• [The records]:
□ □ □ □

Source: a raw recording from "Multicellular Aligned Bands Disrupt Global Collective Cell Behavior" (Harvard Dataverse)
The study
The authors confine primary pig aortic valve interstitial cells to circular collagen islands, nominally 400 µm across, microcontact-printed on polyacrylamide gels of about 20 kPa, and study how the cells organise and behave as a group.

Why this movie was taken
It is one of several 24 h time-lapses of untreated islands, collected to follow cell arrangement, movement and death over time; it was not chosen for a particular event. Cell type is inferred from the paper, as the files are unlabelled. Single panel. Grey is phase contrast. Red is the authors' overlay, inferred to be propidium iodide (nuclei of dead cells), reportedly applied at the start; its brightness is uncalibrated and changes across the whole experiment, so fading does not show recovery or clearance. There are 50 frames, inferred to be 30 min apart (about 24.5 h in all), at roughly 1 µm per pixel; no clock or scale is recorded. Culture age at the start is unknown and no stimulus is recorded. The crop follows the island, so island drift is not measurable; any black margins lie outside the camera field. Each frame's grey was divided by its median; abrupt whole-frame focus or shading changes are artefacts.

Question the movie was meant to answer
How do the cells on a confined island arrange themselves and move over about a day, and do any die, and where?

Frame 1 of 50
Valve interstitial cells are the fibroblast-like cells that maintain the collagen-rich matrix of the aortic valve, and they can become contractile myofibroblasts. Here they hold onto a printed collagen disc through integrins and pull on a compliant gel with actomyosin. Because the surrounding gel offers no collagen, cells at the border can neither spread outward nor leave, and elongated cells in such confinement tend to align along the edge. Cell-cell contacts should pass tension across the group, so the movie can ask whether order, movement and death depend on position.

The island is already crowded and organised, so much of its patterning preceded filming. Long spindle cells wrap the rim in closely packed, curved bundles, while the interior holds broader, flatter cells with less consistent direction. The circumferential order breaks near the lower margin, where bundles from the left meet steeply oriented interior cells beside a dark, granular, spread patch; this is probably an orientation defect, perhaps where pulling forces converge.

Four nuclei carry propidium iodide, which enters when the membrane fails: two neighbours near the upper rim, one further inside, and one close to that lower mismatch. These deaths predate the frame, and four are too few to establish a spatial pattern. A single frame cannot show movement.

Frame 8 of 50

□ □ □ □

• [Try it]:
Would you set the entries down again, exactly as they were written?

• [Exercise output]:
Source: a raw recording from "Multicellular Aligned Bands Disrupt Global Collective Cell Behavior" (Harvard Dataverse)
The study
The authors confine primary pig aortic valve interstitial cells to circular collagen islands, nominally 400 µm across, microcontact-printed on polyacrylamide gels of about 20 kPa, and study how the cells organise and behave as a group.

Why this movie was taken
It is one of several 24 h time-lapses of untreated islands, collected to follow cell arrangement, movement and death over time; it was not chosen for a particular event. Cell type is inferred from the paper, as the files are unlabelled. Single panel. Grey is phase contrast. Red is the authors' overlay, inferred to be propidium iodide (nuclei of dead cells), reportedly applied at the start; its brightness is uncalibrated and changes across the whole experiment, so fading does not show recovery or clearance. There are 50 frames, inferred to be 30 min apart (about 24.5 h in all), at roughly 1 µm per pixel; no clock or scale is recorded. Culture age at the start is unknown and no stimulus is recorded. The crop follows the island, so island drift is not measurable; any black margins lie outside the camera field. Each frame's grey was divided by its median; abrupt whole-frame focus or shading changes are artefacts.

Question the movie was meant to answer
How do the cells on a confined island arrange themselves and move over about a day, and do any die, and where?

Frame 1 of 50
Valve interstitial cells are the fibroblast-like cells that maintain the collagen-rich matrix of the aortic valve, and they can become contractile myofibroblasts. Here they hold onto a printed collagen disc through integrins and pull on a compliant gel with actomyosin. Because the surrounding gel offers no collagen, cells at the border can neither spread outward nor leave, and elongated cells in such confinement tend to align along the edge. Cell-cell contacts should pass tension across the group, so the movie can ask whether order, movement and death depend on position.

The island is already crowded and organised, so much of its patterning preceded filming. Long spindle cells wrap the rim in closely packed, curved bundles, while the interior holds broader, flatter cells with less consistent direction. The circumferential order breaks near the lower margin, where bundles from the left meet steeply oriented interior cells beside a dark, granular, spread patch; this is probably an orientation defect, perhaps where pulling forces converge.

Four nuclei carry propidium iodide, which enters when the membrane fails: two neighbours near the upper rim, one further inside, and one close to that lower mismatch. These deaths predate the frame, and four are too few to establish a spatial pattern. A single frame cannot show movement.

Frame 8 of 50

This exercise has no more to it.